**ACTION ITEM:**
Output every line from the beginning of the records through the line that contains "Why this movie was taken", exactly as it appears.

**GIVEN INFORMATION:**

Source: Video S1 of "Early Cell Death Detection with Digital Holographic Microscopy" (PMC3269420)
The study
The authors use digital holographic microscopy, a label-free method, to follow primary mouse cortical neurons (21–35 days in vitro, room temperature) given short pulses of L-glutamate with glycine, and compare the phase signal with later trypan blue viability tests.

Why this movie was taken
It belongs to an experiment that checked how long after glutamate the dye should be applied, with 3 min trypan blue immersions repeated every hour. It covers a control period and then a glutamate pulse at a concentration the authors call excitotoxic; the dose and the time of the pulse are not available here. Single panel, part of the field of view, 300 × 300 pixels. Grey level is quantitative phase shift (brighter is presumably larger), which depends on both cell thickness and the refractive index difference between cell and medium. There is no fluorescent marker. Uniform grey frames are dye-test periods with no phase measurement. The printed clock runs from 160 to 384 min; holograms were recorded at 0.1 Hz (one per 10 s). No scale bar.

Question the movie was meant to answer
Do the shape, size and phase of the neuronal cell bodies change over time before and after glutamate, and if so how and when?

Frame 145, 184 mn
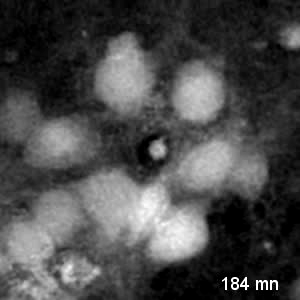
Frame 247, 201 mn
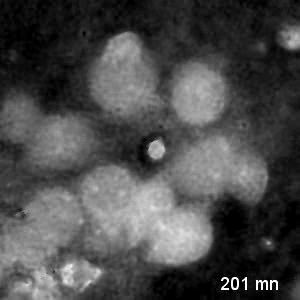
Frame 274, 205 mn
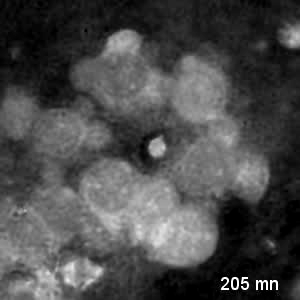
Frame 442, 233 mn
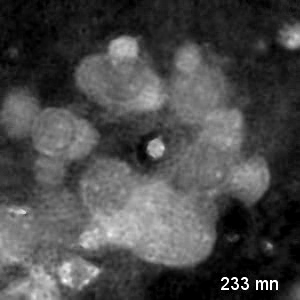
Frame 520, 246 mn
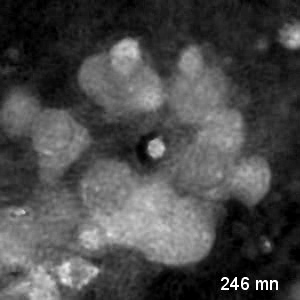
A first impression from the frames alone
A dense lobe present before the response stays dense, crosses the soma and ends as a compact bead. Seen: a lobe with a seam is already visible at 184 min, before swelling. As the soma pales, the lobe stays high in phase, spreads across the soma (246-253 min), becomes a block (268-321 min), shifts toward the opposite neuron and gathers into a bead by 384 min. It never mixes with the soma despite lying on or in it for about three hours. Inference: it may be a separate small cell or process (glia, microglia, apoptotic body) riding on the neuron, or a membrane-bound or gelled compartment such as a dendrite base that resists swelling. If it belongs to the neuron, part of that cell escaped the dilution, which would be unusual.

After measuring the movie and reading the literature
A dense cap persists beside a swelling neuron
In one of eleven cell bodies examined, a rounded cap at a neuron's narrow end became denser while the neuron swelled and paled after glutamate, and it ended as a bright bead; the paper's own pre-glutamate colour picture shows the cap already outlined, so it may simply be a separate small cell.

Whether the cap is part of the neuron could not be tested: there is no marker, no depth information and no second movie. What follows rests on one cell among eleven cell bodies screened.

Glutamate makes these neurons take up water and look paler in phase. On the drop-shaped cell the narrow end does the opposite. It starts dimmer than the soma (ratio 0.78); as the soma falls from 133 to 73 grey levels, the end rises from 103 to 141, and more in its core. It stays distinct to the end and finishes as a bead about 8 um away on the right border.

Three parts of the first reading need correction. The lobe was not dense beforehand. The seam at 184 min coincides with a one-step optical change of the whole field. And the lobe did not plainly cross the soma: over the dye gap its top edge stayed where it was while a second bright maximum appeared lower down, where a disc like the neighbour's condensing nucleus remains after the bead leaves. The authors describe nuclear condensation in this movie, so the 'block' is probably cap plus nucleus. Simple stacking at constant thickness does not fit the values.

The paper's Fig. 2 changes the balance. It is a bright-field image of the control cells before glutamate, and its layout matches this field. At the top of the drop cell sits a rounded, granular cap with its own outline and a neck, unstained by the dye. The cap therefore predates the response and is most simply a small cell or fragment attached to the neuron that did not dilute and rounded up. A similar bead lies between cells at lower left.

Evidence still favouring a part of the neuron is the matching time course, a second dense pole arising simultaneously, and a summed phase that stays within about 5% while the cell spreads. Against it, that second pole fades, ten of eleven cell bodies lack such a cap, and the cap's outline predates treatment. I put a separate body at about 50% and a neuronal compartment at about 35%.

The source reports swelling, blebs and nuclear condensation, and pictures the cap without comment. Work on poroelastic cytoplasm offers a principle for unequal dilution, nothing closer was found. What is left as new is modest: one cap whose phase rises while its neuron's falls.

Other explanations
1. Part of the neuron (swollen process base with gel- or organelle-rich cytoplasm) that resists dilution: about 35%. For: simultaneous opposite change, second dense pole, cell-box summed phase within about 5%. Against: own outline and neck before glutamate; the second pole fades from 145 to 97, so retention is not a general rule; not seen in 10 of 11 cell bodies.

2. Cap is a dendrite stub and the block at frames 562-964 is essentially the condensing nucleus: about 12% as the full account. Partial nuclear contribution is likely under all readings: two maxima coexist at 562-598 and again at 658, and the left cell's disc condenses over the same interval.

3. Simple stacking of a fixed-thickness lobe over a soma of 80 grey: about 3%. It predicts about 220-240 and the maximum is 155-160; the cap is brighter beyond the soma than over it at 442-520.

4. Focus or reconstruction: explains the 184-min seam, and may explain part of the changes across dye gaps, but not the persistent bright body.

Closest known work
Nearest: PMC3269420 (source, opened): same movie; reports dilution, retracting blebs and nuclear condensation, and its Fig. 2 shows the cap. Left as new: only that this cap gains phase while the soma loses it, and persists.
PMC4759786 (opened by keyword): phase fall as water entry in glutamate-treated neurons; passages seen concern the cell signal, not sub-regions.
PMC3758302 (opened by keyword): cortical neurons swell and bleb after NMDA; no dense compartment in passages seen.
PMC11816953 (opened by keyword): NMDA-induced dendritic blebs and organelle damage; different structure.
PMC13083957 (opened by keyword): poroelastic cytoplasm, solid versus fluid phase in blebs of non-neuronal cells; a principle only.
PMC7732746 (opened by keyword): nucleoplasm less dense than cytoplasm.
PMC11174527, PMC5690623 (opened by keyword): cell-death morphology by holographic tomography; condensed nuclei in excitotoxicity; no cap in passages seen.
Ten searches of titles and abstracts found no direct match; this is a limited search.

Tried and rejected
My first draft favoured uneven dilution inside the neuron (60%); Fig. 2, opened afterwards, shows the cap outlined before glutamate and lowered it. Dating the lobe from the 184-min seam: rejected. Summed lobe phase as proof of identity: 58-64k early, 93-114k as a block, 55-60k at the end, strongly threshold-dependent; at a low threshold the late mask merges with the nucleus. Clean translocation: contradicted by the unmoved top edge and the two coexisting maxima. General rule for swollen neurons: contradicted, 1 of 11. Drift: up to about 4 px late, small against 32 px. The lower-left bead region in a check was misplaced, corrected in a check. The screen in a check used hand-placed seeds; the far-right and far-left cells did not pale by that measure, so they are weak negatives.

**WRITTEN ANSWER:**
Source: Video S1 of "Early Cell Death Detection with Digital Holographic Microscopy" (PMC3269420)
The study
The authors use digital holographic microscopy, a label-free method, to follow primary mouse cortical neurons (21–35 days in vitro, room temperature) given short pulses of L-glutamate with glycine, and compare the phase signal with later trypan blue viability tests.

Why this movie was taken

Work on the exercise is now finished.